Most young adults don’t have the money to make big-ticket purchases independently. As if our generation’s historically low wages weren’t enough, the COVID-19 pandemic has negatively impacted our financial prospects as a generation. Because of this, many Gen Z and millennials rely on loans to fund larger investments like our education, cars and homes. We all know we need good credit scores to get these loans but how do we build good credit?

The primary factors that impact your credit score are your payment history, the ratio of your debt to available credit (credit utilization ratio), the length of your credit history, new credits and the diversity in types of credit you hold (credit mix). To get a better understanding of what a credit score is and how they’re calculated, read “What exactly is a credit score.”

Credit cards are the easiest way for younger people to build credit. Particularly store credit cards and airline credit cards because they are more lenient with approval as they come with lower credit limits and high-interest rates. There are many types of credit cards that come with different benefits. For example, store credit cards often come with discounts or points at your favorite stores. Airline credit cards earn miles as you shop which transfers to free airline tickets. There are also gas credit cards that earn you cash back or points toward future fuel purchases.
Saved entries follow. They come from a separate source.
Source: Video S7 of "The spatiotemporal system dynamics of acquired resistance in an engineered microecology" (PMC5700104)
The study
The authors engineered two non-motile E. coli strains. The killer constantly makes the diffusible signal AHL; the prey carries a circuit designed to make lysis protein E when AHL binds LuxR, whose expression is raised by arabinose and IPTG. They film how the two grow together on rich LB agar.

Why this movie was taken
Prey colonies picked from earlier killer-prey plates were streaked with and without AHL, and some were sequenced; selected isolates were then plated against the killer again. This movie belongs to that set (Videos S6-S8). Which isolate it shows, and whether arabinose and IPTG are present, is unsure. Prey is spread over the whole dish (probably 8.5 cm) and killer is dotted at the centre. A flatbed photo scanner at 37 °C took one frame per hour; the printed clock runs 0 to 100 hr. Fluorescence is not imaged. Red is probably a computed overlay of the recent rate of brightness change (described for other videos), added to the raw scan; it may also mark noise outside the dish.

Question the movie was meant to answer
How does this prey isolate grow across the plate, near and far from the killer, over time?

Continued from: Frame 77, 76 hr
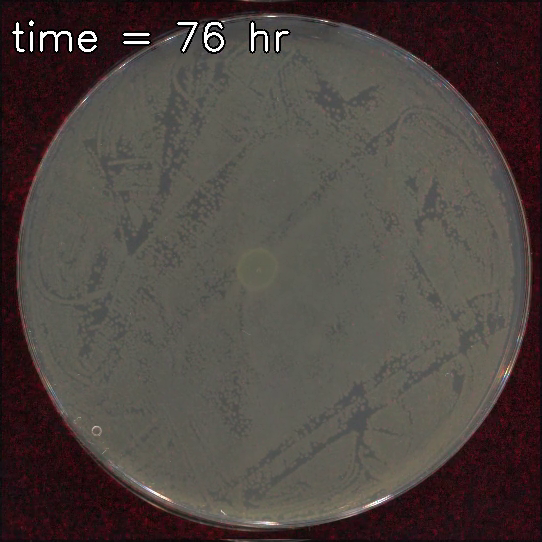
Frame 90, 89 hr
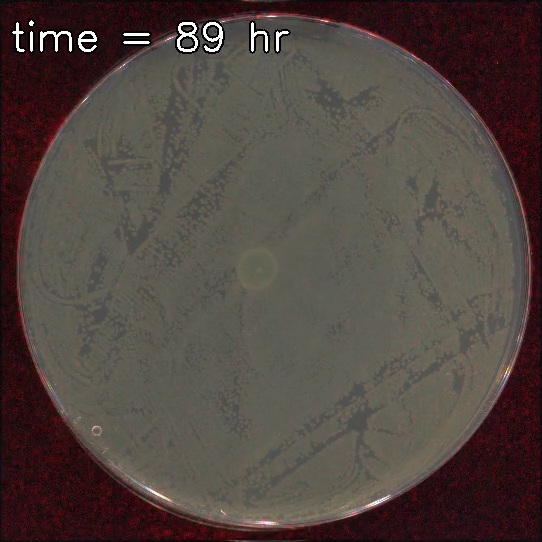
The prey remains in its plate-wide standstill for another 13 hours, with no new response around the killer or in the outer lawn. Rounded islands in the sparse strips keep their shapes and the gaps between them stay open. Prey is therefore neither expanding into bare agar nor being lost in visible patches, as expected of non-motile cells that have used up accessible nutrients. The stronger signal along one side of the wall at 89 hr lies mostly outside the dish, so it is not a new wave.

The lawn's tone keeps warming slowly, and the killer's rim stands out slightly more. Drying agar, ageing cells or slow pigment changes could do this without division. Any widening of the killer is still only a few tenths of a millimetre since the mid-60s at most, so edge growth, if real, is minimal.

Dense prey still borders the killer. That shows durable coexistence, but slow death balanced by regrowth would be invisible, and non-growing cells resist protein E, so the circuit's state remains unresolved.

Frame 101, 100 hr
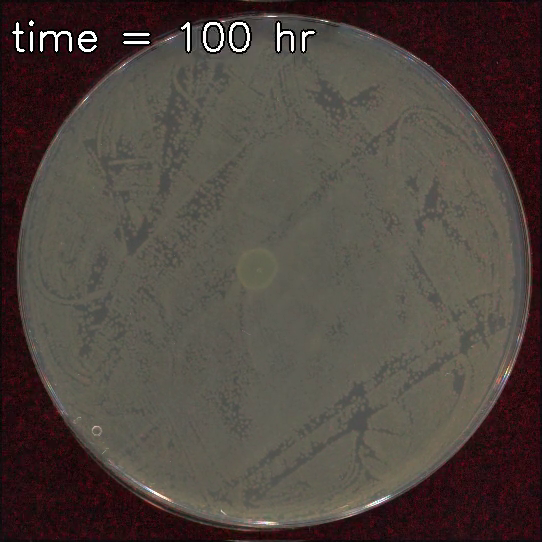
The prey ends the movie in the same plate-wide standstill: over these last 11 hours no response restarts, the rounded islands and the gaps between them keep their shapes, and dense prey still borders the killer. The killer keeps its outline, and signal along the wall only flickers. The lawn's slight further warming in tone probably reflects ageing cells or drying agar, not division.

Taken together, this isolate formed a lawn near and far from the killer at much the same time, limited mainly by seeding, and no killing zone ever cleared. Strong, complete AHL-triggered lysis is therefore unlikely, favouring a broken, weakened or uninduced circuit. Yet the prey was not indifferent: a pulse starting at the killer's rim crossed the plate from about 17 hr and left a smoother lawn, brighter by half or more of its first-growth gain, most simply a second round of growth. AHL, nutrients or another killer product could start it; the same isolate without the killer, and with a killer that makes no AHL, would be needed to separate them.

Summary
Non-motile killer and prey *E. coli* share one agar plate. The killer makes AHL, which diffuses outward and would trigger protein E lysis in prey with an intact, induced circuit. The killer spot appears by 5-7 hr and the prey from about 8 hr. Thinly seeded ground fills in between 11 and 14 hr, including beside the killer, and by 16-19 hr most prey slows, probably from nutrient or oxygen shortage.

From about 17 hr a second response starts in prey at the killer's rim and moves outward at roughly 1-1.5 mm/hr. Each neighbourhood changes for about 8-9 hr and then falls quiet, giving a disc at 25 hr and a ring by 27-31 hr. The outermost lawn joins almost together at 37-39 hr, the quiet zone reaches most of the wall by 47-48 hr, and the last spots fade by 56-59 hr. The lawn left behind is brighter, smoother and warmer in tone, while bare ground changes little. Both strains then stay at a standstill to 100 hr; the killer barely spreads and no halo clears.

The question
This isolate grew near and far from the killer at similar times, with its early gaps set mainly by seeding. By 16 hr prey beside the killer had brightened at least as much as distant prey, and no zone cleared later. Prey near the killer entered the second phase first, and prey near the wall about 20 hr later. That phase is a net gain in scatter, by about half of the first-growth gain far out and more near the killer. The movie therefore answers the growth question clearly in timing, pattern and direction (11-16 hr, 25-37 hr, 100 hr), though brightness also depends on cell size and pigment. Strong killing is unlikely: another plate of the study, with a central spot (Video S4), shows what loss looks like here, a dim halo and later a dimming wave. Whether this circuit is mutated, weakened or uninduced is not answered, since arabinose and IPTG are uncertain.

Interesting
1. The prey's front keeps a nearly steady speed, about 1.4 mm/hr, from 20 to 36 hr and then speeds up near the wall. A fixed diffusing source usually gives a slowing front, so responding prey may relay the cue, for example through released nutrients or pH; *E. coli* in LB raises its medium to about pH 8.5 (PMC7693008). Video S6 shows a very similar pulse, but in Video S8 the collar stays within a few millimetres of the central spot and no pulse travels, so a killer spot alone may not suffice; the isolate or the plate's condition may matter. Sure of the speed, unsure of the relay. Test: spot purified AHL, an AHL-null killer or spent medium on each isolate, with a pH dye in the agar.

2. The pulse looks like second growth in nearly stationary prey, by a switch to another nutrient or by feeding on dead neighbours. Growth should make cells open to protein E, since stationary cells do not lyse but do so once growth resumes (PMC5029484). A bright, uncleared lawn after the pulse is thus better evidence for a weak or inactive circuit than late coexistence is. Sure of the gain, less of its cause. In a prey-only plate (Video S5) no pulse crosses by 59 hr; local patches appear only later. Test: viable counts, live/dead staining and extracellular DNA inside, within and beyond the ring, and prey lacking the lysis gene.

3. The killer spot, weakest at 21-22 hr, brightens again by 25 hr about as strongly as the prey around it, latterly at its rim, and stops by 31 hr without widening. Killer cells, or prey under the drop, may join the same second growth. Moderate confidence. Test: separate growth reporters in killer and prey, with the killer also spotted alone.

Pay off your credit card in full every month

Choosing a credit card to use for purchases you know you’ll spend cash on (such as gas or airline tickets) can be a good approach if you pay off your credit card balance when it is due. If you have a credit card, it is important you make regular payments and keep your balance as close to $0 as possible. This is because your history of making regular bill payments and the amount of available credit you spend are used to calculate your credit score.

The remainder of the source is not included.